Pada acara pelepasan PNS purna tugas yang digelar Selasa (30/6), Bupati Kotim Halikinnor melalui Asisten III Setda Kotim Bidang Administrasi Umum, Bima Eka Wardhana menyampaikan apresiasi dan penghargaan atas dedikasi para aparatur yang telah mengabdi selama puluhan tahun kepada pemerintah dan masyarakat.
Bima menegaskan, masa pensiun bukanlah akhir dari pengabdian seorang aparatur sipil negara. Pengalaman, integritas, dan keteladanan yang telah ditunjukkan selama bertugas diharapkan tetap menjadi inspirasi bagi ASN yang masih aktif maupun masyarakat.
"Jejak pengabdian yang telah diberikan menjadi bagian penting dalam perjalanan pembangunan Kabupaten Kotawaringin Timur.

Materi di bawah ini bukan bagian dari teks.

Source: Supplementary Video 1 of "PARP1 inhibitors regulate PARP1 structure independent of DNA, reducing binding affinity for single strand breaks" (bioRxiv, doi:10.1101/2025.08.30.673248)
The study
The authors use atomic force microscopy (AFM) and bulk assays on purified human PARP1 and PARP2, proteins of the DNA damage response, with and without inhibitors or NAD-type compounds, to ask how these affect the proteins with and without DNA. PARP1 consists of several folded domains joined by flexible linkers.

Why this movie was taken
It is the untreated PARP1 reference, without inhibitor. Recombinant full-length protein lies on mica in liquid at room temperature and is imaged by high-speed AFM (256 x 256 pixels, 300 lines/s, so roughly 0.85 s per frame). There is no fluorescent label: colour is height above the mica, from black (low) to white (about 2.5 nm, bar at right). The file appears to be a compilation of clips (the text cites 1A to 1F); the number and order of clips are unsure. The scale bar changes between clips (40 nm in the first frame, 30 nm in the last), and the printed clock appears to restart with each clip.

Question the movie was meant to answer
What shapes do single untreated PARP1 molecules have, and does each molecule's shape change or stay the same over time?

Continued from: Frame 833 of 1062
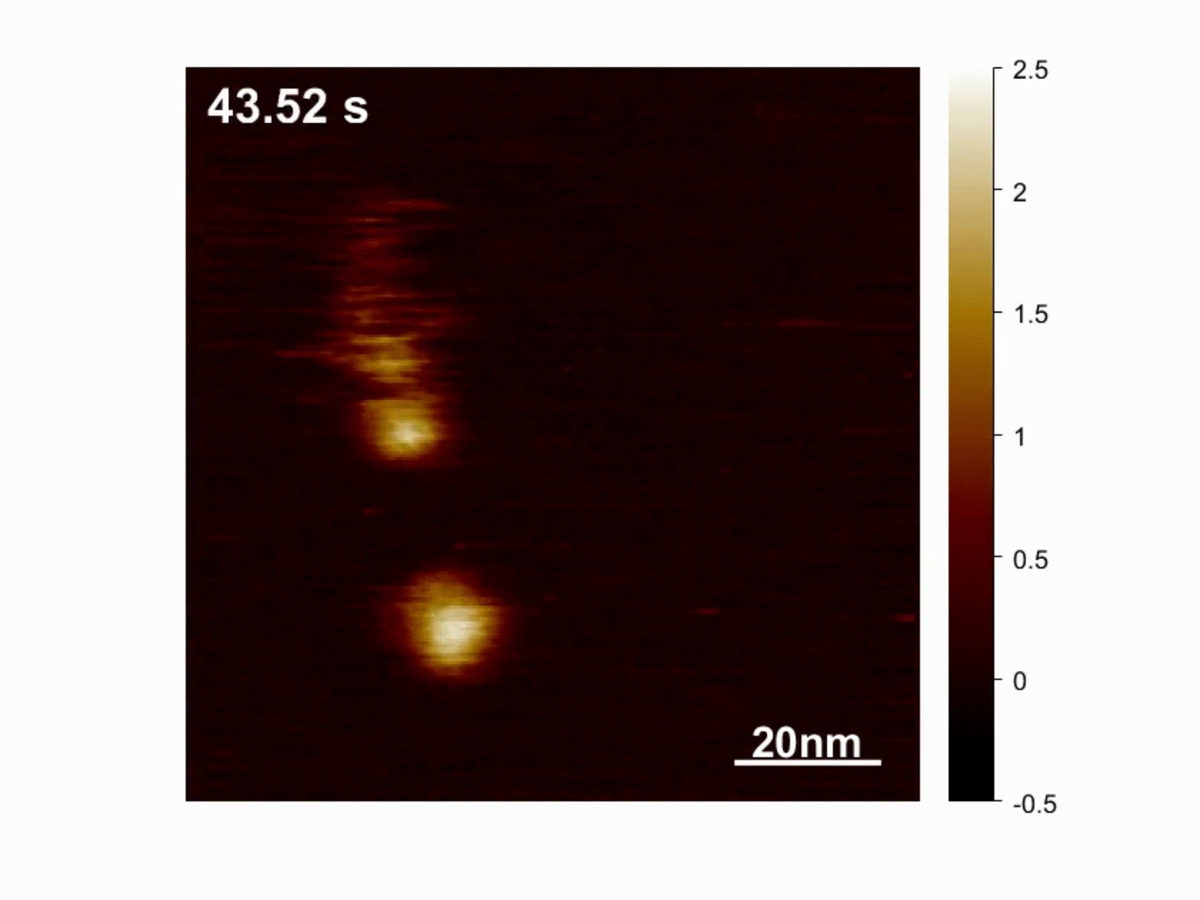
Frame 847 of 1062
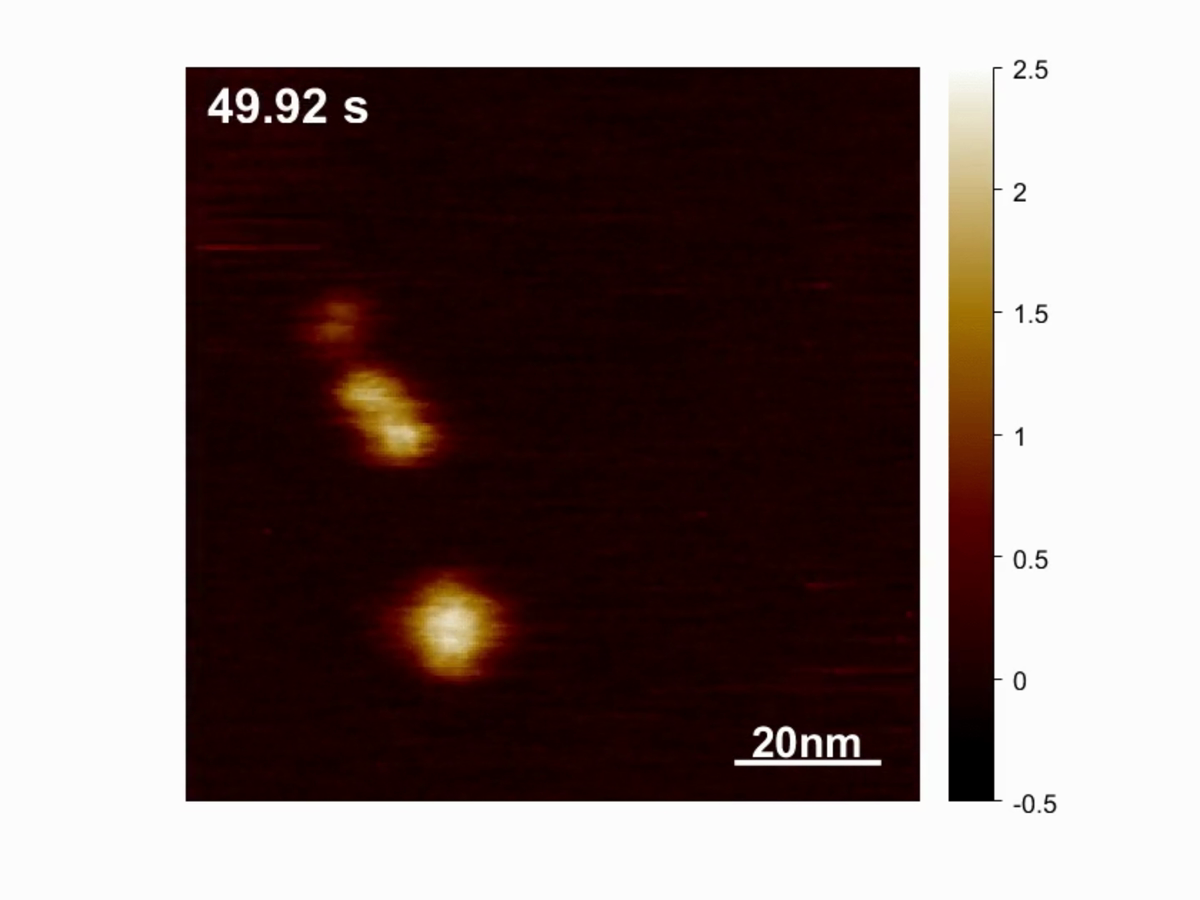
The open PARP1 reels in its sweeping tail and ends as a chain of three resolved parts, which supports the earlier three-part reading. The streaky tail, which swept to about 30 nm, has already shortened to a faint piece about 20 nm from the smooth lobe at 44.8 s. By 47.4 s the two inner parts merge into one oval body, with only a low smear about 13 nm away. They then lengthen and separate again into two touching lobes about 8 nm apart by 49.9 s, so this inner contact is reversible within seconds.

The outermost part changes from streaks into a discrete spot about 1 nm high, roughly 10 nm beyond the nearer lobe, and holds nearly the same place for the last 1.3 s. It has probably touched down on mica or come under less tip disturbance. Its low height suggests a small domain, perhaps flattened, but cannot identify it.

The compact PARP1 becomes slightly rounder and still does not open.

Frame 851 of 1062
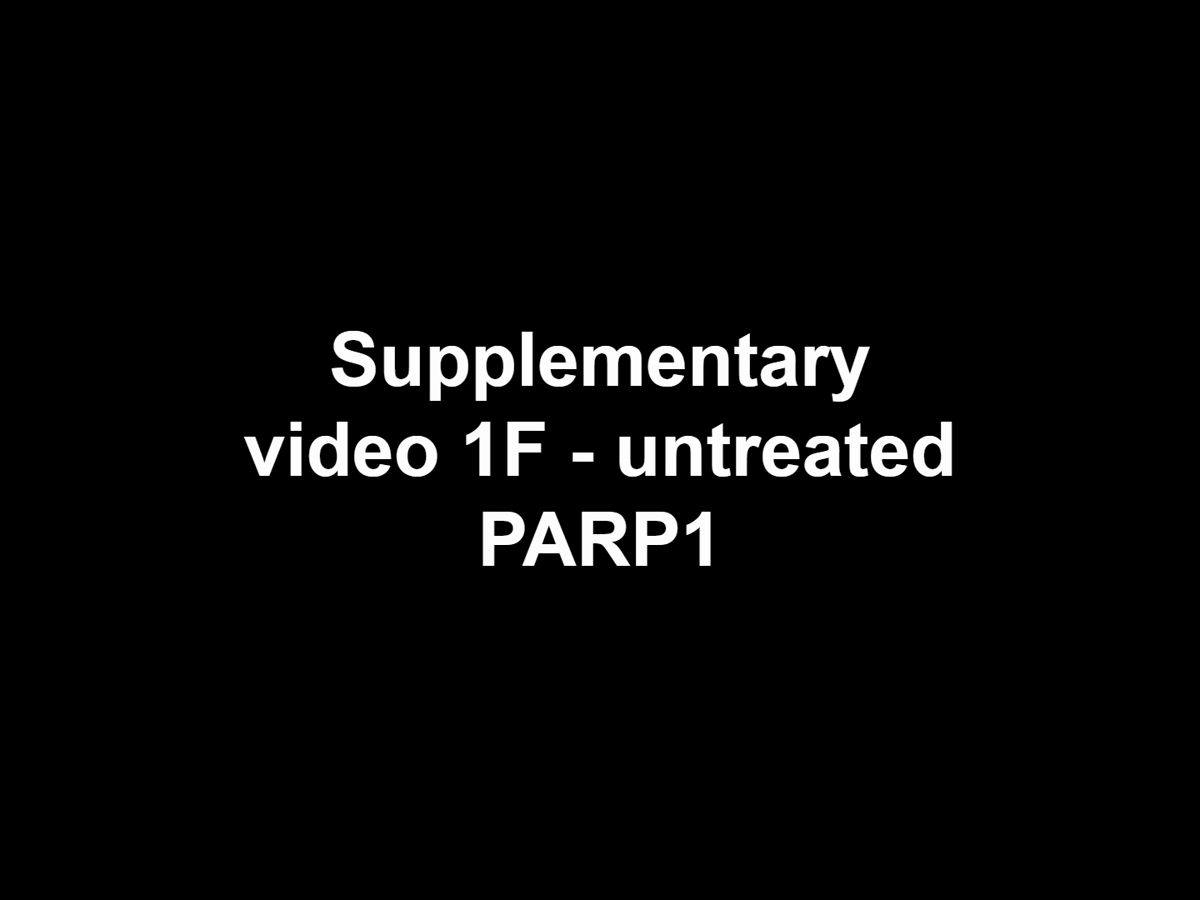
PARP1 shows no new behaviour here: clip 1E ends and a title card introduces 1F, another recording of the untreated protein. When last seen at 49.92 s, the open molecule was still a chain of two touching lobes and a low outer spot, and its neighbour was still one rounded body, so neither had left the mica.

Clip 1E adds that one molecule can pass from widely extended to almost fully gathered and back within seconds, resolving at times into at least three parts. That suits several domain clusters on more than one flexible joint, although the parts cannot be assigned to particular domains. The compact neighbour loosened only at its edge in about 50 s, so slow exchange and trapping by mica or internal contacts both remain possible for closed molecules. Clip 1F, probably of different molecules, is another chance to see a compact PARP1 open.

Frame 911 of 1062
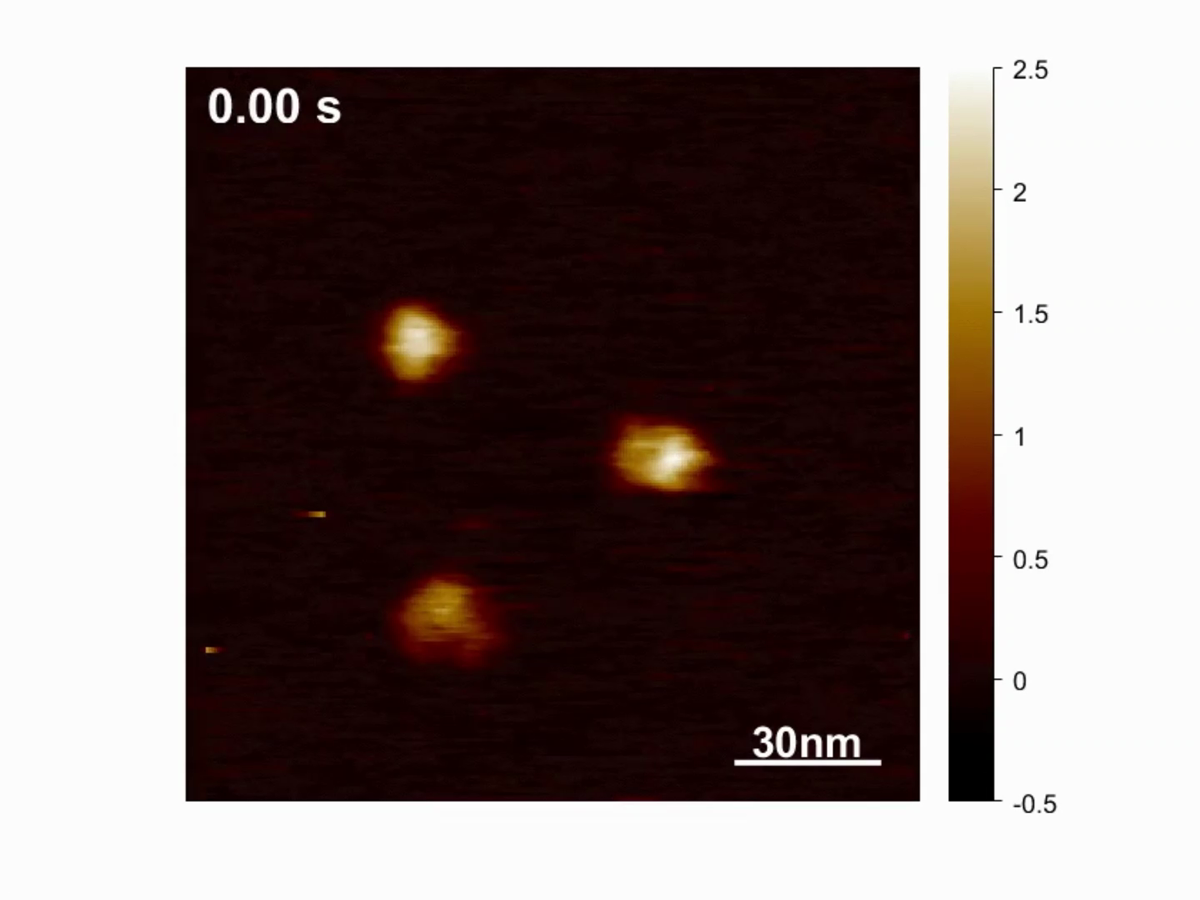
Three PARP1 particles open clip 1F, probably fresh molecules, and all begin as single bodies, so this field gives a good chance to see whether a compact molecule can open. They sit about 56 nm apart, too far for them to be tethered parts of one molecule.

They are not packed alike. One is a round body about 15 nm across, near 2.5 nm high at its centre, as if its domains were gathered together. The second is about 20 nm long, with an off-centre peak near 2.5 nm and a lower shoulder of about 1.5–2 nm, probably two unequal domain clusters in contact. The third reaches only about 1.5 nm but is broader than the first, with a still lower flank. Its domains may lie flatter on mica instead of stacked, although missing material could also make it low.

The second molecule's shoulder and the third's flank are where separation might show first. Two tiny one-line dashes are too brief to identify as protein.

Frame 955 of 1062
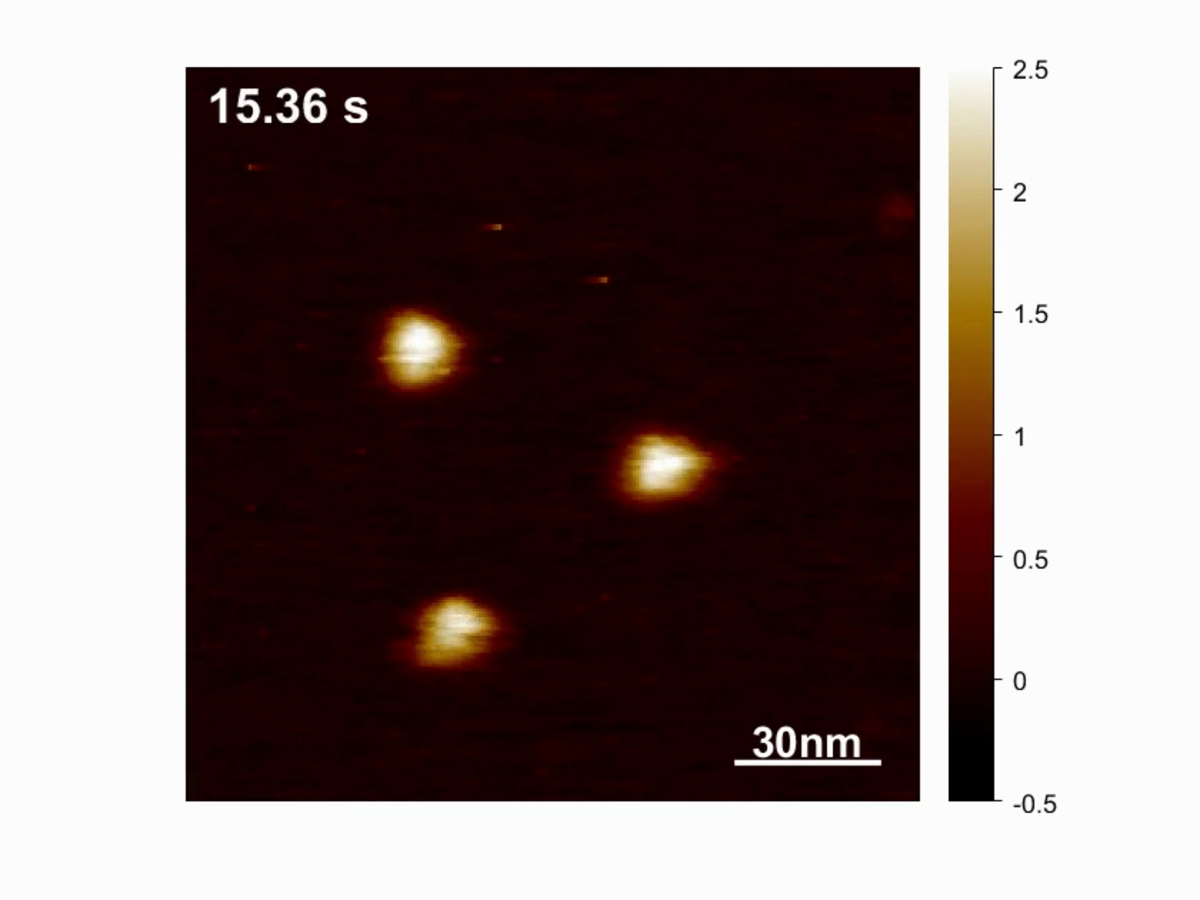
A compact PARP1 opens and closes again, which favours compact and open forms being interchangeable states of one protein. The third molecule first gathers from its broad, low shape into a narrower body about 2 nm high by 1 s, so its initial lowness probably reflected spread domains, not missing material. It stays closed through 9.2 s. One scan later, at 10.2 s, it is a ragged chain about 30 nm long, its main parts roughly 19 nm apart and joined by a bridge. At 11.3 s the arm has shortened, with the parts about 12 nm apart, and by 12.3 s the molecule is one body again. The main body is lower while the arm is out, as if domains had been drawn from it. Thermal release of domain contacts followed by retraction on the linker is probable. Yet the whole particle looks about 40% larger in volume while open. A tip broadens extended and moving objects, which may be enough, but brief contact with a loose fragment is a real alternative, and tip pushing could contribute.

The second molecule separates a small lobe at 7.2 s, from its taller end and not the shoulder I had flagged. It merges again by 8.2 s, and is a shorter, taller body at 15.4 s, probably as domains stack. The first stays round throughout.

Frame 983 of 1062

Kami berharap ASN yang masih aktif dapat meneladani semangat disiplin, loyalitas, dedikasi, dan komitmen yang telah ditunjukkan para senior," ujarnya saat membacakan sambutan Bupati.
Ia menambahkan, para pensiunan masih memiliki peran penting di tengah masyarakat. Pengalaman dan kompetensi yang dimiliki dinilai tetap dapat memberikan kontribusi positif bagi keluarga maupun lingkungan sekitar.
Baca Juga: Kapten Mulyono Tak Lagi Gelap, Puluhan Lampu Jalan Segera Dipasang
Pemerintah daerah juga menyampaikan penghargaan kepada keluarga yang selama ini mendukung para ASN dalam menjalankan tugas.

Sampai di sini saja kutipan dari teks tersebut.